PROBLEM TO SOLVE:
An exact transcription of the data below is needed.

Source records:

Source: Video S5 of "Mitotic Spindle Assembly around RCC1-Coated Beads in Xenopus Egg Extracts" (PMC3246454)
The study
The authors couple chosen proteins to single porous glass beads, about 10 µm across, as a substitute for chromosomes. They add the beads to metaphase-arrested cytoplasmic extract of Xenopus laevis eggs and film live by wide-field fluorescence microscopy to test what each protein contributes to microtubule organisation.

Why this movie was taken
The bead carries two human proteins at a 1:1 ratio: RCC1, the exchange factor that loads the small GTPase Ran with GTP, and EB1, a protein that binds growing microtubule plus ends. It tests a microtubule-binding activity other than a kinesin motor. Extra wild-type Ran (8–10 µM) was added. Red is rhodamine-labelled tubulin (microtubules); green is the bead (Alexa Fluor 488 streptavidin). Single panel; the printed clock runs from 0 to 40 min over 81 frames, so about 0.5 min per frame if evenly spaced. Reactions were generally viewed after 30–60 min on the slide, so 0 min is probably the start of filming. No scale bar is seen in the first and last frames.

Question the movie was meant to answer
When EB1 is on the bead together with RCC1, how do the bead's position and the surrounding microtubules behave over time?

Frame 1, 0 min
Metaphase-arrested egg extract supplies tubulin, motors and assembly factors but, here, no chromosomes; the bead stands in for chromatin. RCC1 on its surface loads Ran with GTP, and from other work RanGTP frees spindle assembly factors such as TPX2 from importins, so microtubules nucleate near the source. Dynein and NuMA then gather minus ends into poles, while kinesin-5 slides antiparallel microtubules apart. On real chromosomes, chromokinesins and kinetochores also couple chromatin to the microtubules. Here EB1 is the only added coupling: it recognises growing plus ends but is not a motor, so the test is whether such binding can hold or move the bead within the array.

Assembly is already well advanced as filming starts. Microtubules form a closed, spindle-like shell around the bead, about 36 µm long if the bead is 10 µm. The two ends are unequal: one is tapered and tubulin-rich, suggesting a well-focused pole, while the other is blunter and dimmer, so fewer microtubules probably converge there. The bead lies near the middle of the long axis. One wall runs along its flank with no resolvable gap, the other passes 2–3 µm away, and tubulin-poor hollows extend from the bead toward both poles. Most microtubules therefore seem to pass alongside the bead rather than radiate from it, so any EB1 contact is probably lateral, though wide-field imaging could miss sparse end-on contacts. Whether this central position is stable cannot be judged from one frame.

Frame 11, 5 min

EXPECTED OUTPUT:
Source: Video S5 of "Mitotic Spindle Assembly around RCC1-Coated Beads in Xenopus Egg Extracts" (PMC3246454)
The study
The authors couple chosen proteins to single porous glass beads, about 10 µm across, as a substitute for chromosomes. They add the beads to metaphase-arrested cytoplasmic extract of Xenopus laevis eggs and film live by wide-field fluorescence microscopy to test what each protein contributes to microtubule organisation.

Why this movie was taken
The bead carries two human proteins at a 1:1 ratio: RCC1, the exchange factor that loads the small GTPase Ran with GTP, and EB1, a protein that binds growing microtubule plus ends. It tests a microtubule-binding activity other than a kinesin motor. Extra wild-type Ran (8–10 µM) was added. Red is rhodamine-labelled tubulin (microtubules); green is the bead (Alexa Fluor 488 streptavidin). Single panel; the printed clock runs from 0 to 40 min over 81 frames, so about 0.5 min per frame if evenly spaced. Reactions were generally viewed after 30–60 min on the slide, so 0 min is probably the start of filming. No scale bar is seen in the first and last frames.

Question the movie was meant to answer
When EB1 is on the bead together with RCC1, how do the bead's position and the surrounding microtubules behave over time?

Frame 1, 0 min
Metaphase-arrested egg extract supplies tubulin, motors and assembly factors but, here, no chromosomes; the bead stands in for chromatin. RCC1 on its surface loads Ran with GTP, and from other work RanGTP frees spindle assembly factors such as TPX2 from importins, so microtubules nucleate near the source. Dynein and NuMA then gather minus ends into poles, while kinesin-5 slides antiparallel microtubules apart. On real chromosomes, chromokinesins and kinetochores also couple chromatin to the microtubules. Here EB1 is the only added coupling: it recognises growing plus ends but is not a motor, so the test is whether such binding can hold or move the bead within the array.

Assembly is already well advanced as filming starts. Microtubules form a closed, spindle-like shell around the bead, about 36 µm long if the bead is 10 µm. The two ends are unequal: one is tapered and tubulin-rich, suggesting a well-focused pole, while the other is blunter and dimmer, so fewer microtubules probably converge there. The bead lies near the middle of the long axis. One wall runs along its flank with no resolvable gap, the other passes 2–3 µm away, and tubulin-poor hollows extend from the bead toward both poles. Most microtubules therefore seem to pass alongside the bead rather than radiate from it, so any EB1 contact is probably lateral, though wide-field imaging could miss sparse end-on contacts. Whether this central position is stable cannot be judged from one frame.

Frame 11, 5 min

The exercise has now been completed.